Figure 1 represents our approach for FDI. Xn represents the signal measurements of component n and is the input to the network. A k-hop graph convolutional layer extracts features using nodes with shortest path distance less than k. The network can have multiple layers for different k-hop degrees to capture different levels of connections between the components. Y is the output of GCNN and represents the vector of node labels which can be normal or faulty. Graph convolutional filters capture the interactions between the components in normal and faulty operations. Learning these features helps GCNN to distinguish normal interaction from fault propagations in the system. Moreover, using the graph convolutional filter reduces the overfitting by restricting the model to learn relationship between k-hop connected components.

Figure 2. Water tank network: an industrial network with 100 components

To demonstrate the effectiveness of our method, we conducted a case study on a simulated network of 100 connected water tanks. The water system network dataset is available at https://github.com/IndustrialNetwork/GraphDataset. The network as shown in Figure 2 represents a connected graph which means there is a path from any tank to any other tank in the network through the pipelines. This means a fault in a tank will affect the measurements at every other tank in the network. Therefore, using only local measurements for FDI can decrease the detection rates and increase false alarms. Since a fault in a component can affect any other component, it may seem reasonable to use all the tanks measurements for FDI. However, in a system with several components, using all the components measurements can result in overfitting, which can also result in low detection rates and high false alarm rates in the application step. Figure 3 shows the diagnosis performance of GCNNs with different number of layers and different localizations plus few other baseline methods for comparison. It is worth noting that the effect of overfitting is so significant to the extent that univariate SVM which only uses component local measurements performs better than fully connected NNs. It can also be noted that the performance of GCNN can be improved by using different localizations. The proper level of localization depends on the network structure and degree of connection between k-hop neighborhoods. In general, selecting a lower value for k can prevent the network from learning higher order interactions in the graph. On the other hand, selecting a higher value for k can lead to overfitting. We encourage the readers to refer to the original paper for more details [1].

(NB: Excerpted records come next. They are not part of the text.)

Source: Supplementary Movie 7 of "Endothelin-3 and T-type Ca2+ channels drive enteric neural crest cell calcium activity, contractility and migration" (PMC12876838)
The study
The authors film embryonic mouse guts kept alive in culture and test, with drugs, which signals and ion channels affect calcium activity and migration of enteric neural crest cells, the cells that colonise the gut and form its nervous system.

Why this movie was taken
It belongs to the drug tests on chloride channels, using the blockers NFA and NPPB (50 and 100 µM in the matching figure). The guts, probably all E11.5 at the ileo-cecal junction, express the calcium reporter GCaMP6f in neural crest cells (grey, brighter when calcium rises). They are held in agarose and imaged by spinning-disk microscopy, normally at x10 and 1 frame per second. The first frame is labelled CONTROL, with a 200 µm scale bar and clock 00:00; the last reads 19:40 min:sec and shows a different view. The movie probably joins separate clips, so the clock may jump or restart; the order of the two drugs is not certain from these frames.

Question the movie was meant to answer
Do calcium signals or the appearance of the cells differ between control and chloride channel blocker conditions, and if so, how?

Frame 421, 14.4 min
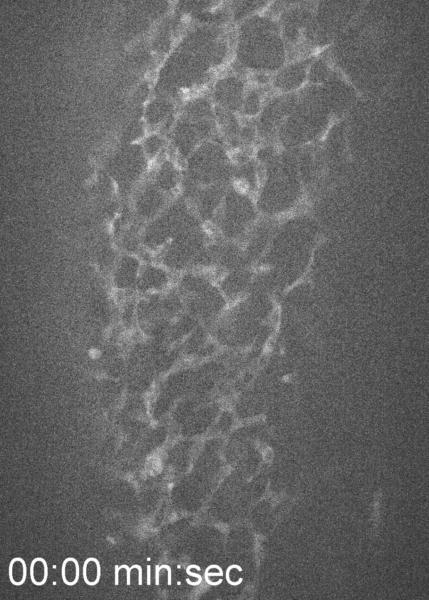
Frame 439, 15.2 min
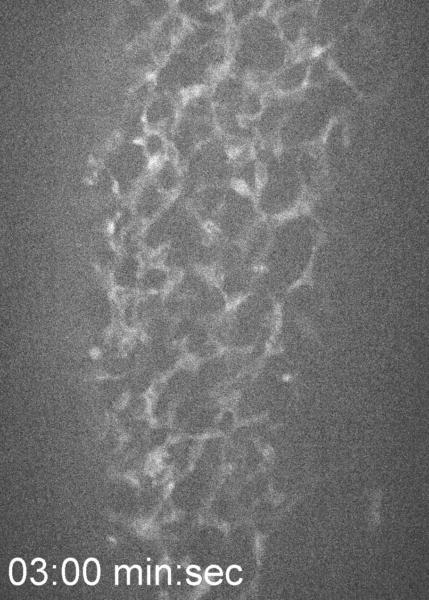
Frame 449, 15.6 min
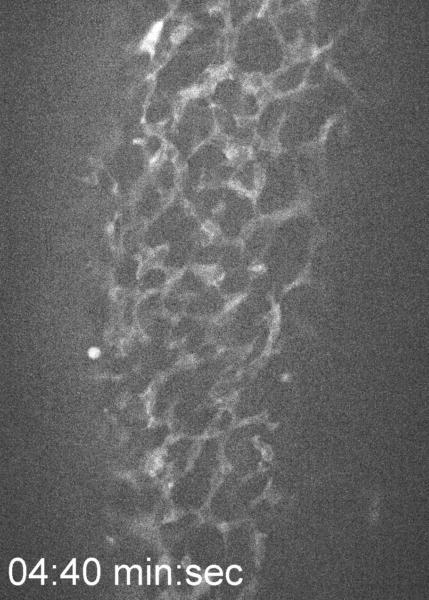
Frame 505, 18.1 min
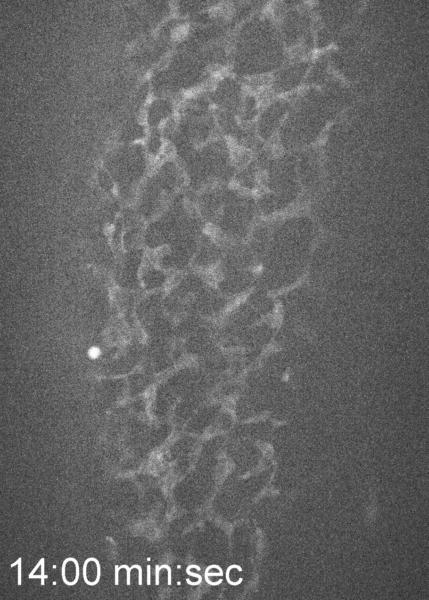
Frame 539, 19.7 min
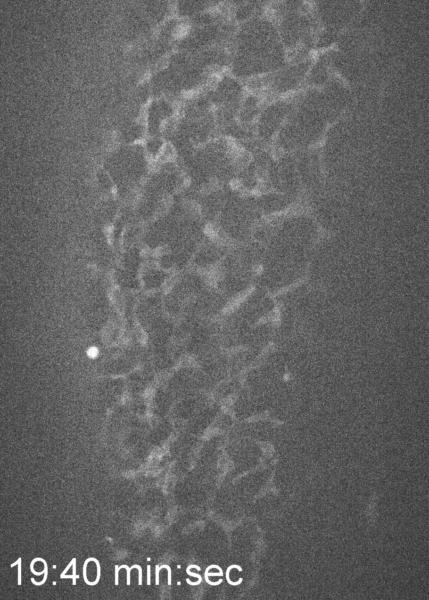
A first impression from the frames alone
Crest cells fire as bounded local patches, and one patch reaches cells lying within gaps. Seen: at 04:50 one cell and part of a neighbour light. At 05:00 a large patch around them is near saturation. At 05:10 only the starter is left. At 05:00 the lit set includes compact bodies that look separated from the main strand by dark gaps, and the patch edge cuts across the mesh while linked cells beyond it stay dim. Known: purinergic receptors are linked to early crest transients (PMC11363105). Inference: a diffusible signal such as released ATP would explain a bounded patch that crosses gaps better than spread through contacts alone. Links out of the focal plane could still join these bodies.

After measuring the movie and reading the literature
Known local calcium bursts, seen under chloride-channel blocker
In one embryonic mouse gut treated with a chloride-channel blocker, compact groups of neural crest cells lit up together with calcium three times at two sites, a rare wave-like event that the source paper already describes without the drug; this movie cannot show how the signal crosses from cell to cell.

What cannot be claimed comes first. The proposed cause, a diffusible signal such as ATP, is untested: the movie has no receptor or gap-junction block, no depth and only one frame per 10 s. The one spatial test possible did not favour it.

What is seen is solid but small: three bursts at two sites in one NPPB-treated gut. At 04:50 one crest cell lights; at 05:00 about seventeen cell areas around it are bright, many pixels saturated; at 05:10 only the first cell remains. The patch ends sharply: nearly all network within 50 pixels of its centre is lit and almost none beyond 90. Drift, repeats and splices are excluded. Bursts at 00:50 and 11:50 share one place at the top edge.

In the main burst, three lit bodies lie 7 to 15 pixels from the main group with weak signal between. Thin or deep links could be missed in one plane. Straight-line and along-network distance predict lit cells equally well. A leading cell is visible in one of three bursts; at 11:50 the neighbours lit before the central cell. Single-cell flashes also occur in this clip.

The event class is known. The source paper reports transients that sometimes spread radially, about 100-1000 times rarer than single-cell events, and says ATP and an ATP-breakdown inhibitor can raise wave activity. My rough rate is of the same order. Movie 3 shows two comparable bursts without a blocker label, one under EDN3 1 nM and one moving outward over about 10 s. So patches of this kind do not need NPPB. Movie 1 has a smaller spreading event in untreated tissue. The control and NFA clips of this movie have none, but they last about four minutes each and come from a different field.

Drug injury remains a possible trigger: NPPB kills these cells within a day and one central cell rounded up after its burst. The 05:00 starter recovered.

Could waves resist the blocker? Supplementary Fig. S11a and Fig. 3c plot total activity, not waves, so the viewed figures do not answer. Fig. S9b shows weaker EDN3-evoked transients under NPPB, while these bursts saturate; the drug may have acted incompletely. With one gut and three bursts this is a question for a recount, not a finding.

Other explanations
1. Contact or gap-junction spread, some links out of focus: about 30%. For: most lit cells join one strand network. Distance from the starter does not separate the models: AUC 0.933 straight-line against 0.885-0.936 along-network, depending on threshold and gap penalty. Against: only 7-20 grey levels on the bridges, one plane, one burst.
2. Drug-injured or dying cell exciting neighbours: about 20% as trigger. For: NPPB kills crest cells by 24 h; the persistent cell of the first burst later rounded up. Against: the 05:00 starter returned to baseline with its outline kept; at 11:50 neighbours lit before the rounded cell; similar bursts occur without the blocker label.
3. Focus jump, flash, display or splice artefact: under 3%.
4. Chance overlap of independent events: under 2%; median largest lit cluster 86 px against 8,276.
(1 and the diffusible route are alternative spread mechanisms, possibly combined; 2 concerns the trigger and can coexist with either.)

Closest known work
Nearest opened: PMC12876838 (source). Same cells, radial multicellular waves, purinergic modulation. Left as new: only that three such bursts occur in one NPPB clip, and the frame-level description.
Hao et al. (its ref. 23; not found in PMC search, not opened, known only through the source): crest multicellular waves dependent on purinergic signalling, about 1e-4 waves/min/100 µm².
PMC11363105 (opened by passages): GCaMP6f crest cells at E11.5; cites Hao for purinergic receptors; no radial patches in passages read.
PMC4370736 (opened by passages): NPPB 100 µM on E11.5 gut, no effect on migration; no calcium waves in passages read.
PMC5640625 (opened by passages): cultured astrocytes, persistent rise near and transient rise far from a stimulated cell; DCPIB and DIDS cut the transient part and ATP release. Similar pattern; other cell, mechanical trigger, other blockers.

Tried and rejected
Straight-line against along-network distance from the starter: no discrimination, so no support for diffusion. The free-fitted circle scores AUC 0.974, but its centre was fitted to the patch and lies about 23 px off the starter; not evidence. "Starter always leads": rejected, 1 of 3, reversed in 1. Death of the 05:00 starter: not supported. My first submission said no other movie had a confirmed patch and suggested Movie 3's rise was the EDN3 surge; viewing it showed two local bursts instead. NPPB hits at 465 and 478 are single-cell flashes. Movie 1 frame 519 discarded as a probable clip boundary. First cluster scan printed nothing, rerun in checks.

Figure 3. Comparison of different models

### Conclusions

In this work, we presented a data-driven method to address FDI in large-scale industrial networks with several interacting components. Applying the method to a simulated water supply network showed that our method significantly outperformed several baseline algorithms in leakage detection as it accommodated for the connections between the numerous components of the network. In the future, we will be looking at how we can apply our method to different industry use cases.

### Acknowledgements

The author would like to thank Hamed Khorasgani for co-authoring this article, and Hamed Khorasgani, Arman Hasanzadeh, and Chetan Gupta for their contribution to this research.

### Reference

[1]
Hamed Khorasgani, Arman Hasanzadeh, Ahmed Farahat, and Chetan Gupta. "Fault detection and isolation in industrial networks using graph convolutional neural networks." In 2019 IEEE International Conference on Prognostics and Health Management (ICPHM), pp. 1-7. IEEE, 2019.